Stored items
══════════

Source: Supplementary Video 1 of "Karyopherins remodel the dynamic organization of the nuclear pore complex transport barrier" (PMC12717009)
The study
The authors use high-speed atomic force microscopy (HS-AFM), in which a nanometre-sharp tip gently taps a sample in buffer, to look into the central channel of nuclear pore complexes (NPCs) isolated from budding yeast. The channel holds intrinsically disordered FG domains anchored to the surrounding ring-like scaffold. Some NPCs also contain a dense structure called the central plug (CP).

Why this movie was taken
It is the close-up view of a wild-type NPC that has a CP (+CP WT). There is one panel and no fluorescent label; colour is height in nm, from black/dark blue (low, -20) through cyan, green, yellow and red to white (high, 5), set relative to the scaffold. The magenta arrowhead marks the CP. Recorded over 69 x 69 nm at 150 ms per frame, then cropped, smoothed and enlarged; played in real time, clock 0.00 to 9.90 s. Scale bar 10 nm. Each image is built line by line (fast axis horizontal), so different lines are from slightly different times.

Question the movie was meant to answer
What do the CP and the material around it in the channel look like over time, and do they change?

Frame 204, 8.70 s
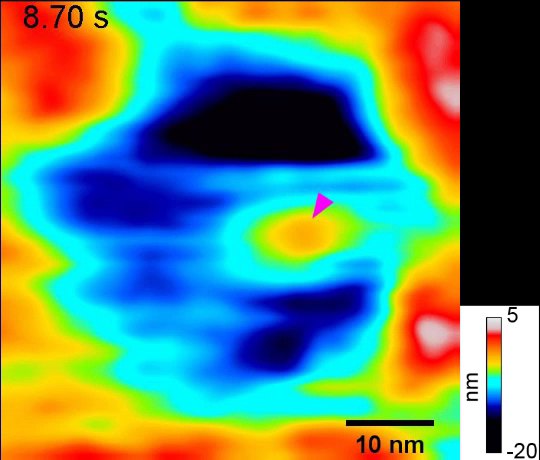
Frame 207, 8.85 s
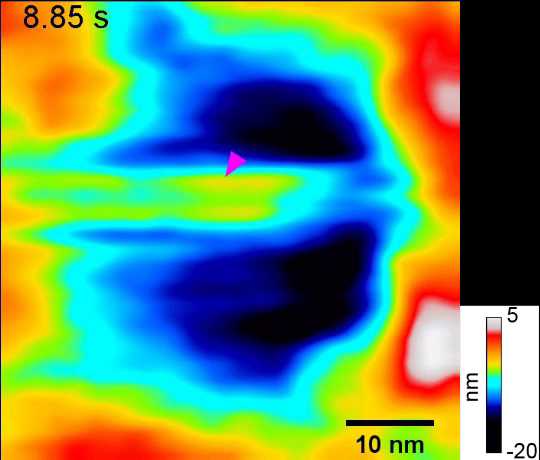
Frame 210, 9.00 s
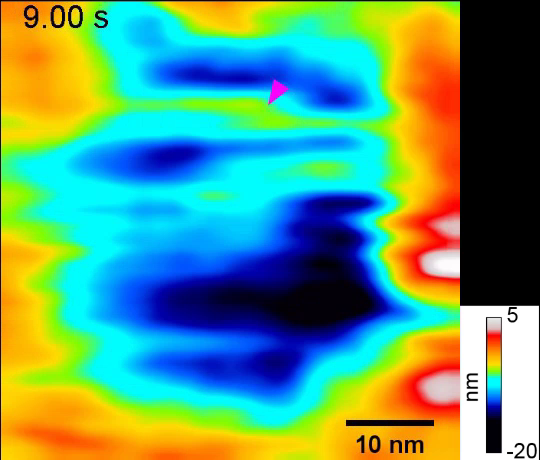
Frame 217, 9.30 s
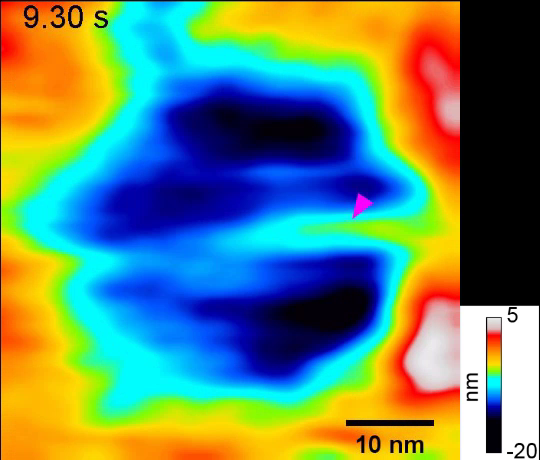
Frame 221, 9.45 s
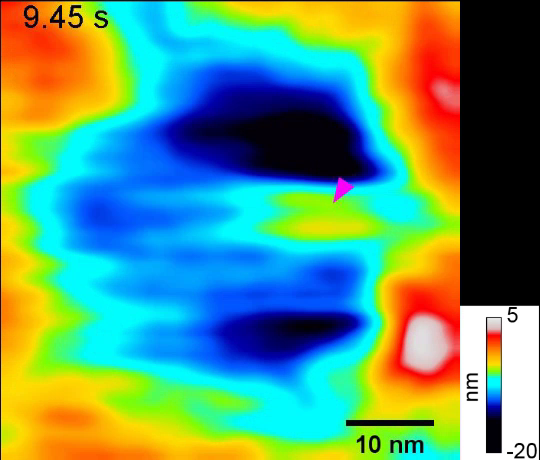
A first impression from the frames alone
The plug switches abruptly from staying at one site to wandering across the channel. Seen: for about 8.7 s the crest stays near one off-centre site, with one brief excursion around 4.35-4.50 s. From 8.85 s the marked crest is at a different place in nearly every scan (far-wall side, upper flank, far wall, nearest wall, far wall, back). It ends about 5 nm from the old site. Inference: this looks more like loss of a specific attachment than gradual diffusion, as if a tether or multivalent contact held the plug until it let go. It could be the first step of plug release, or loss of the original plug with other FG features then marked. Identity through 9.00-9.60 s is uncertain.

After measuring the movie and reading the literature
Nuclear pore's central plug abruptly leaves its resting place
In one wild-type yeast nuclear pore, the lump of material in the channel stays near one off-centre spot for about 8.7 seconds and then is suddenly away from it in most of the last eight scans, but whether it broke free, was moved by the scanning tip, or simply shifted as such plugs are known to do cannot be told from this one movie.

What cannot be tested comes first. There is one wild-type movie with a plug, eight scans after the event, no change of tapping force and no raw trace data. The cause of the event and the identity of the later lumps are therefore open.

The central plug of a yeast nuclear pore is thought to be a loose cluster of transport factors held by disordered FG domains. I decoded heights from the colours, removed the arrowhead and tracked the highest point in the channel. Until 8.85 s its crest sits a median 1.6 nm from one off-centre site, straying past 6 nm in 3 of 59 scans; afterwards it strays in 6 of 8. The site drops about 8 nm between two scans. A change point in site contrast falls at 8.85 s when scans are shuffled in blocks (p = 0.0045), and still does when small shifts are forgiven (p = 0.003). The departure is real and abrupt.

Several measurements limit it. With small shifts forgiven, a lump of normal contrast is back near the site in 3 of 8 late scans, so the site is vacated in 5 of 8. Three of 8 late crests are ridges joined to the left wall along the scan line, against 1 of 59 earlier. A larger tracking mask moves the change point in distance to 7.95 s. The crest in the last two scans is lower than usual. One object wandering across the channel is not established.

The surroundings change as well. The wall lobe beside the site rises from 7.8 s, before the plug moves (p = 0.004), and two other wall patches rise by about 1 nm at 8.70 s. Images are flattened and zeroed on the scaffold, so part of this may be a height-reference effect, but that is too small to empty the site. I had suspected that the channel floor also changed early; the test does not support it (p = 0.61).

The two other +CP movies, from mutant pores, show no such switch: one plug dwells throughout and one roams throughout.

The source paper already says that the plug prefers a position yet explores the pore width, is labile and is confined by FG tethers. Its feedback controls cover pores without a plug only. What is left as new is the sharp timing of one departure. Tip-assisted displacement is my leading reading at about 40%, then ordinary mobility at 25%; loss of a specific hold is about 20%. Longer recordings of several wild-type pores at several forces would decide.

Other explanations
1. Ordinary mobility of a liquid-like plug (about 25%). For: 1.875 ms line scans in Fig. 1e show a preferred position with large excursions; 3 earlier excursions; return to near the site in 3 of 8 late scans; the Nsp1FGx2 plug roams all the time. Against: no earlier 8-scan mean comes close (+3.5 versus -0.7 nm).

2. The intact plug loses a multivalent hold and roams (about 20%). For: sharp change point; crest minus median stays 4.4-7.1 nm, against 2.4 in the -CP movie, although that movie's scale and colour table differ. Against: returns to the site in 3 of 8, ridge-like crests in 3 of 8, the wall changes first, identity is not continuous, no independent sign of a specific tether.

3. Instrument or processing effect, such as tip change, feedback or height reference (about 15%). For: three wall patches rise by 1-3 nm around or before the switch, and images are plane-flattened and zeroed on the scaffold, so a reference shift of about 1 nm is possible; streaks occur earlier at 1.35 and 8.10 s. Against: drift within 1 pixel, rim noise and mean wall steepness steady, 8 nm drop at the site.

4. Gradual broadening: not supported at the site. A slow precursor exists only in the wall lobe; the lower-channel precursor I had suspected is not significant before the switch (p = 0.61).

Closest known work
Nearest: PMC12717009 (source; opened in extracts). Same movie and object; plug mobility around a preferred position, lability and FG tethers are already stated. Left as new: only the timing and sharpness of one departure at 8.85 s, not found in the passages read.
PMC6238600 (opened by search terms): Xenopus NPC lumen features read as metastable FG-Nup arrangements; no single plug followed off a site.
PMC7496922 (opened by search terms): HS-AFM tip disrupts streptavidin-biotin on DNA origami; supports the tip rival, different system.
PMC12804285 (review, opened by search terms): mentions a destabilized central plug in cancer-cell NPCs; no dwell and departure of one plug found.
PMC5834454 (not opened, abstract only): Nsp1 in DNA origami rings.

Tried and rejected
- Wide-mask crest tracker picked rim pixels and failed on Video 4; replaced by fixed ellipses. The largest ellipse again catches wall (13/59 early outliers).
- Automatic colour-bar detection failed for Video 6; set by hand, so absolute heights in other movies are less certain.
- Raw crest distance gives 8.10 s in the original mask because one streak scan precedes the switch; contrast gives 8.85 s.
- Drift as cause: within 1 pixel.
- Lobe driving the site before the switch: r = -0.01.
- Lower-channel deepening as a precursor: withdrawn, p = 0.61 before the switch; its change point is the switch itself.
- 'Site empty in the whole late period': withdrawn, 3 of 8 scans have a lump within 3.4 nm.
- Streak burst: 0.25 to 0.5 single-row events per scan, 3 of the 4 late ones at 8.85 s; inconclusive.

══════════

- TASK ITEM:
Leaving the pictures behind, return every line above exactly.

- SOLUTION FOR THIS PROBLEM:
Source: Supplementary Video 1 of "Karyopherins remodel the dynamic organization of the nuclear pore complex transport barrier" (PMC12717009)
The study
The authors use high-speed atomic force microscopy (HS-AFM), in which a nanometre-sharp tip gently taps a sample in buffer, to look into the central channel of nuclear pore complexes (NPCs) isolated from budding yeast. The channel holds intrinsically disordered FG domains anchored to the surrounding ring-like scaffold. Some NPCs also contain a dense structure called the central plug (CP).

Why this movie was taken
It is the close-up view of a wild-type NPC that has a CP (+CP WT). There is one panel and no fluorescent label; colour is height in nm, from black/dark blue (low, -20) through cyan, green, yellow and red to white (high, 5), set relative to the scaffold. The magenta arrowhead marks the CP. Recorded over 69 x 69 nm at 150 ms per frame, then cropped, smoothed and enlarged; played in real time, clock 0.00 to 9.90 s. Scale bar 10 nm. Each image is built line by line (fast axis horizontal), so different lines are from slightly different times.

Question the movie was meant to answer
What do the CP and the material around it in the channel look like over time, and do they change?

Frame 204, 8.70 s
Frame 207, 8.85 s
Frame 210, 9.00 s
Frame 217, 9.30 s
Frame 221, 9.45 s
A first impression from the frames alone
The plug switches abruptly from staying at one site to wandering across the channel. Seen: for about 8.7 s the crest stays near one off-centre site, with one brief excursion around 4.35-4.50 s. From 8.85 s the marked crest is at a different place in nearly every scan (far-wall side, upper flank, far wall, nearest wall, far wall, back). It ends about 5 nm from the old site. Inference: this looks more like loss of a specific attachment than gradual diffusion, as if a tether or multivalent contact held the plug until it let go. It could be the first step of plug release, or loss of the original plug with other FG features then marked. Identity through 9.00-9.60 s is uncertain.

After measuring the movie and reading the literature
Nuclear pore's central plug abruptly leaves its resting place
In one wild-type yeast nuclear pore, the lump of material in the channel stays near one off-centre spot for about 8.7 seconds and then is suddenly away from it in most of the last eight scans, but whether it broke free, was moved by the scanning tip, or simply shifted as such plugs are known to do cannot be told from this one movie.

What cannot be tested comes first. There is one wild-type movie with a plug, eight scans after the event, no change of tapping force and no raw trace data. The cause of the event and the identity of the later lumps are therefore open.

The central plug of a yeast nuclear pore is thought to be a loose cluster of transport factors held by disordered FG domains. I decoded heights from the colours, removed the arrowhead and tracked the highest point in the channel. Until 8.85 s its crest sits a median 1.6 nm from one off-centre site, straying past 6 nm in 3 of 59 scans; afterwards it strays in 6 of 8. The site drops about 8 nm between two scans. A change point in site contrast falls at 8.85 s when scans are shuffled in blocks (p = 0.0045), and still does when small shifts are forgiven (p = 0.003). The departure is real and abrupt.

Several measurements limit it. With small shifts forgiven, a lump of normal contrast is back near the site in 3 of 8 late scans, so the site is vacated in 5 of 8. Three of 8 late crests are ridges joined to the left wall along the scan line, against 1 of 59 earlier. A larger tracking mask moves the change point in distance to 7.95 s. The crest in the last two scans is lower than usual. One object wandering across the channel is not established.

The surroundings change as well. The wall lobe beside the site rises from 7.8 s, before the plug moves (p = 0.004), and two other wall patches rise by about 1 nm at 8.70 s. Images are flattened and zeroed on the scaffold, so part of this may be a height-reference effect, but that is too small to empty the site. I had suspected that the channel floor also changed early; the test does not support it (p = 0.61).

The two other +CP movies, from mutant pores, show no such switch: one plug dwells throughout and one roams throughout.

The source paper already says that the plug prefers a position yet explores the pore width, is labile and is confined by FG tethers. Its feedback controls cover pores without a plug only. What is left as new is the sharp timing of one departure. Tip-assisted displacement is my leading reading at about 40%, then ordinary mobility at 25%; loss of a specific hold is about 20%. Longer recordings of several wild-type pores at several forces would decide.

Other explanations
1. Ordinary mobility of a liquid-like plug (about 25%). For: 1.875 ms line scans in Fig. 1e show a preferred position with large excursions; 3 earlier excursions; return to near the site in 3 of 8 late scans; the Nsp1FGx2 plug roams all the time. Against: no earlier 8-scan mean comes close (+3.5 versus -0.7 nm).

2. The intact plug loses a multivalent hold and roams (about 20%). For: sharp change point; crest minus median stays 4.4-7.1 nm, against 2.4 in the -CP movie, although that movie's scale and colour table differ. Against: returns to the site in 3 of 8, ridge-like crests in 3 of 8, the wall changes first, identity is not continuous, no independent sign of a specific tether.

3. Instrument or processing effect, such as tip change, feedback or height reference (about 15%). For: three wall patches rise by 1-3 nm around or before the switch, and images are plane-flattened and zeroed on the scaffold, so a reference shift of about 1 nm is possible; streaks occur earlier at 1.35 and 8.10 s. Against: drift within 1 pixel, rim noise and mean wall steepness steady, 8 nm drop at the site.

4. Gradual broadening: not supported at the site. A slow precursor exists only in the wall lobe; the lower-channel precursor I had suspected is not significant before the switch (p = 0.61).

Closest known work
Nearest: PMC12717009 (source; opened in extracts). Same movie and object; plug mobility around a preferred position, lability and FG tethers are already stated. Left as new: only the timing and sharpness of one departure at 8.85 s, not found in the passages read.
PMC6238600 (opened by search terms): Xenopus NPC lumen features read as metastable FG-Nup arrangements; no single plug followed off a site.
PMC7496922 (opened by search terms): HS-AFM tip disrupts streptavidin-biotin on DNA origami; supports the tip rival, different system.
PMC12804285 (review, opened by search terms): mentions a destabilized central plug in cancer-cell NPCs; no dwell and departure of one plug found.
PMC5834454 (not opened, abstract only): Nsp1 in DNA origami rings.

Tried and rejected
- Wide-mask crest tracker picked rim pixels and failed on Video 4; replaced by fixed ellipses. The largest ellipse again catches wall (13/59 early outliers).
- Automatic colour-bar detection failed for Video 6; set by hand, so absolute heights in other movies are less certain.
- Raw crest distance gives 8.10 s in the original mask because one streak scan precedes the switch; contrast gives 8.85 s.
- Drift as cause: within 1 pixel.
- Lobe driving the site before the switch: r = -0.01.
- Lower-channel deepening as a precursor: withdrawn, p = 0.61 before the switch; its change point is the switch itself.
- 'Site empty in the whole late period': withdrawn, 3 of 8 scans have a lump within 3.4 nm.
- Streak burst: 0.25 to 0.5 single-row events per scan, 3 of the 4 late ones at 8.85 s; inconclusive.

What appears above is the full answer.